• [AIM OF THE EXERCISE] Report, from the records below, every line where the word "while" appears.

[DATASET RECORDS Boundary: Start]

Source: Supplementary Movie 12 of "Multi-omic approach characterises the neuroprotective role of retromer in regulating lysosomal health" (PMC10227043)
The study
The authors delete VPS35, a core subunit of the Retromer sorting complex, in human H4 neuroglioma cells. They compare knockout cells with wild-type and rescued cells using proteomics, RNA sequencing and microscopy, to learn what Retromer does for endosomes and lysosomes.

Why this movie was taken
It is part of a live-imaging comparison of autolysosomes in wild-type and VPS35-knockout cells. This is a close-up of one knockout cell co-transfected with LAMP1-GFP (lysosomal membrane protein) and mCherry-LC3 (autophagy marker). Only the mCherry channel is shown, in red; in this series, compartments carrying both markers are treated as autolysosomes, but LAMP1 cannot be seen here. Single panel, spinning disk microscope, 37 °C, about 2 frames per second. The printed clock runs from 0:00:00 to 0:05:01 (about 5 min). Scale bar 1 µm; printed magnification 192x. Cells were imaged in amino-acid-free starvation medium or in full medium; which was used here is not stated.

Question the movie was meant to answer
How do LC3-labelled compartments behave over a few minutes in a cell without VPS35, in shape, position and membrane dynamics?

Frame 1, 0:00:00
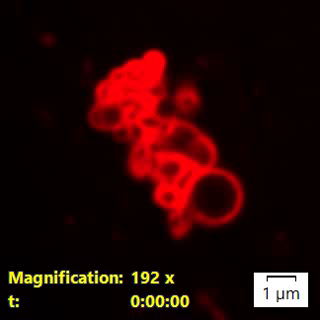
Autophagy marks its membranes with LC3, which is attached to lipid as an autophagosome forms around cargo. The autophagosome then fuses with lysosomes to make an autolysosome, whose contents are digested and whose membrane is normally retrieved, partly through tubules that re-form lysosomes [PMC6697732]. Retromer, built around VPS35, acts upstream by recycling proteins out of endosomes, so its loss could alter what lysosomes receive and how they turn over membrane. The movie asks whether LC3 compartments lacking VPS35 still move, fuse, bud or tubulate within minutes.

At the start, this knockout cell holds most of its visible LC3 in one crowded cluster about 7 µm long, with only faint puncta around it. mCherry-LC3 outlines many packed vesicles, mostly under 1 µm, plus a round vacuole nearly 2 µm wide and a larger, elongated neighbour pressed against it. The vacuole's even rim and dark lumen place LC3 on its limiting membrane, and the companion LAMP1 view of this cell gives it a weak LAMP1 rim. That fits a swollen autolysosome, or LC3 attached directly to a single-membraned endolysosome. The elongated compartment's outer wall shows little LAMP1, so part of it may be an unfused autophagosome. At the opposite end LC3 signal is clipped at the display maximum, so crowded membranes merge in the picture. Whether these neighbours are fusing or merely tethered, one frame cannot tell.

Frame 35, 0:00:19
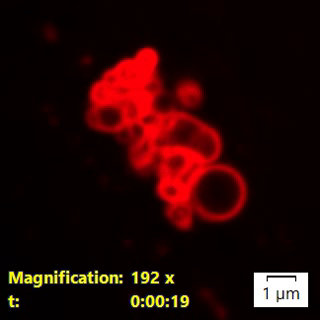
The LC3 compartments stay bound together as one cluster and, over these 19 s, do not visibly fuse, bud or send out tubules. The round vacuole keeps its diameter and even rim, and the membranes between it and its neighbours persist, so prolonged contact fits tethering or crowding better than fusion in progress. It does not exclude slower fusion or brief exchange too small to resolve.

The cluster is not rigid. Its dense end and its vacuole end shift by only about 0.2 to 0.3 µm in partly different directions, and the elongated compartment's outline straightens slightly, so the group flexes rather than merely drifting with the stage. Cytoskeletal jostling of linked organelles is a probable cause; no compartment makes a long, directed run. The elongated lumen keeps a faint mCherry haze between darker areas, possibly undigested LC3-bearing material or membrane just out of focus. Small vesicles whose lumens become clearer or fuzzier have probably tilted or changed focus.

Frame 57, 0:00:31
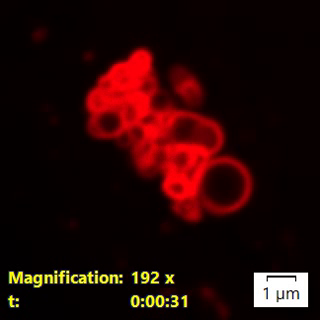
The LC3 cluster now turns almost as one body: its dense end and its vacuole end swing in opposite senses by about 0.2 to 0.3 µm, a pivot of roughly 5 to 6°. Most neighbours keep their contacts through the turn, which strengthens the case for tethering or tight packing. Stage drift cannot produce rotation, so cytoskeletal forces or cytoplasmic flow probably turn the group. The round vacuole keeps its diameter and rim, with no visible fusion or fission, and the elongated compartment's haze and darker area turn with it, as expected of contents within its lumen.

The small LC3 body beside the cluster changes most. It stays roundish until about 0:00:25, then by 0:00:27 shows a dimmer extension pointing away from the elongated compartment, and is about 1.5 µm long at 0:00:31. In the companion LAMP1 view one continuous LAMP1 outline lengthens around this LC3 signal, so a single autolysosome with LC3 in its lumen is probably being stretched, or shows a longer section as it tilts, rather than a second vesicle arriving. Its inner side stays joined to the cluster by a LAMP1-positive bridge, which could hold it while the far end is pulled. Nothing has detached.

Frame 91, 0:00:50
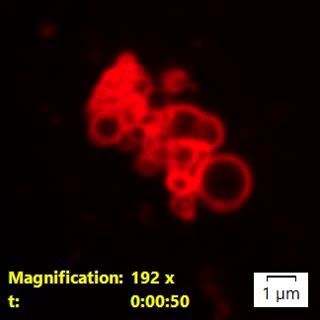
The LC3 cluster keeps turning and bending without exchanging membrane visibly. Between 0:00:31 and 0:00:50 the tip of its dense end swings sideways by about 0.5 µm, while the round vacuole shifts only about 0.1 µm and keeps its size and even rim. Neighbours stay in contact, so the linkage is flexible rather than rigid.

The elongated compartment changes shape most clearly: its smooth outer wall becomes indented by about 0:00:47, giving two shallow lobes, roughly where the darker lumen meets the hazy one. Pressure from neighbours or a local constriction could deform it so. Two overlapping vesicles could also look like this, but no bright septum divides them, and nothing has split.

The small outlying body is round again by 0:00:41, about 0.9 µm wide. Its signal now lies where the dim extension was, with only a faint trace on the opposite side. The companion LAMP1 view shows a single outline shortening and rounding around the LC3, still joined to the cluster by a LAMP1-positive stalk. One autolysosome that stretched and recoiled, perhaps tilting as it did so, explains this better than budding or two vesicles trading focus.

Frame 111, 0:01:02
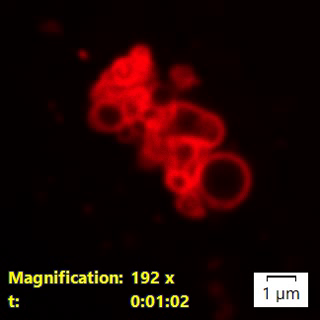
The LC3 cluster keeps bending around a nearly stationary vacuole end, again without visible fusion or fission. From 0:00:50 to 0:01:02 the dense tip swings a further 0.5 to 0.6 µm, while the large round vacuole moves less than 0.1 µm and keeps its diameter. That vacuole end is probably better anchored, or simply harder to move. A ring-shaped vesicle at the dense end travels with the swing and becomes slightly oval, as a deformable membrane pressed or pulled by neighbours would.

The elongated compartment's indentation largely smooths out, so the two-lobed shape now looks like reversible deformation rather than progressing fission, though a tilt could contribute.

A small LC3 punctum appears beyond the dense end at about 0:00:52 and then hovers within roughly 0.3 µm. Such sudden arrival favours a vesicle entering focus over new autophagosome formation, which typically takes minutes in other work. The outlying body dims slightly more than the photobleaching cluster and keeps a short point, but releases nothing. Its LAMP1 ring stays sharp in the companion view, so its equator is still in the focal plane; bleaching probably accounts for part of the loss of LC3 signal.

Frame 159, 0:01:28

[DATASET RECORDS Boundary: End]

• [TASK RESULT]
The small LC3 body beside the cluster changes most. It stays roundish until about 0:00:25, then by 0:00:27 shows a dimmer extension pointing away from the elongated compartment, and is about 1.5 µm long at 0:00:31. In the companion LAMP1 view one continuous LAMP1 outline lengthens around this LC3 signal, so a single autolysosome with LC3 in its lumen is probably being stretched, or shows a longer section as it tilts, rather than a second vesicle arriving. Its inner side stays joined to the cluster by a LAMP1-positive bridge, which could hold it while the far end is pulled. Nothing has detached.
The LC3 cluster keeps turning and bending without exchanging membrane visibly. Between 0:00:31 and 0:00:50 the tip of its dense end swings sideways by about 0.5 µm, while the round vacuole shifts only about 0.1 µm and keeps its size and even rim. Neighbours stay in contact, so the linkage is flexible rather than rigid.
The LC3 cluster keeps bending around a nearly stationary vacuole end, again without visible fusion or fission. From 0:00:50 to 0:01:02 the dense tip swings a further 0.5 to 0.6 µm, while the large round vacuole moves less than 0.1 µm and keeps its diameter. That vacuole end is probably better anchored, or simply harder to move. A ring-shaped vesicle at the dense end travels with the swing and becomes slightly oval, as a deformable membrane pressed or pulled by neighbours would.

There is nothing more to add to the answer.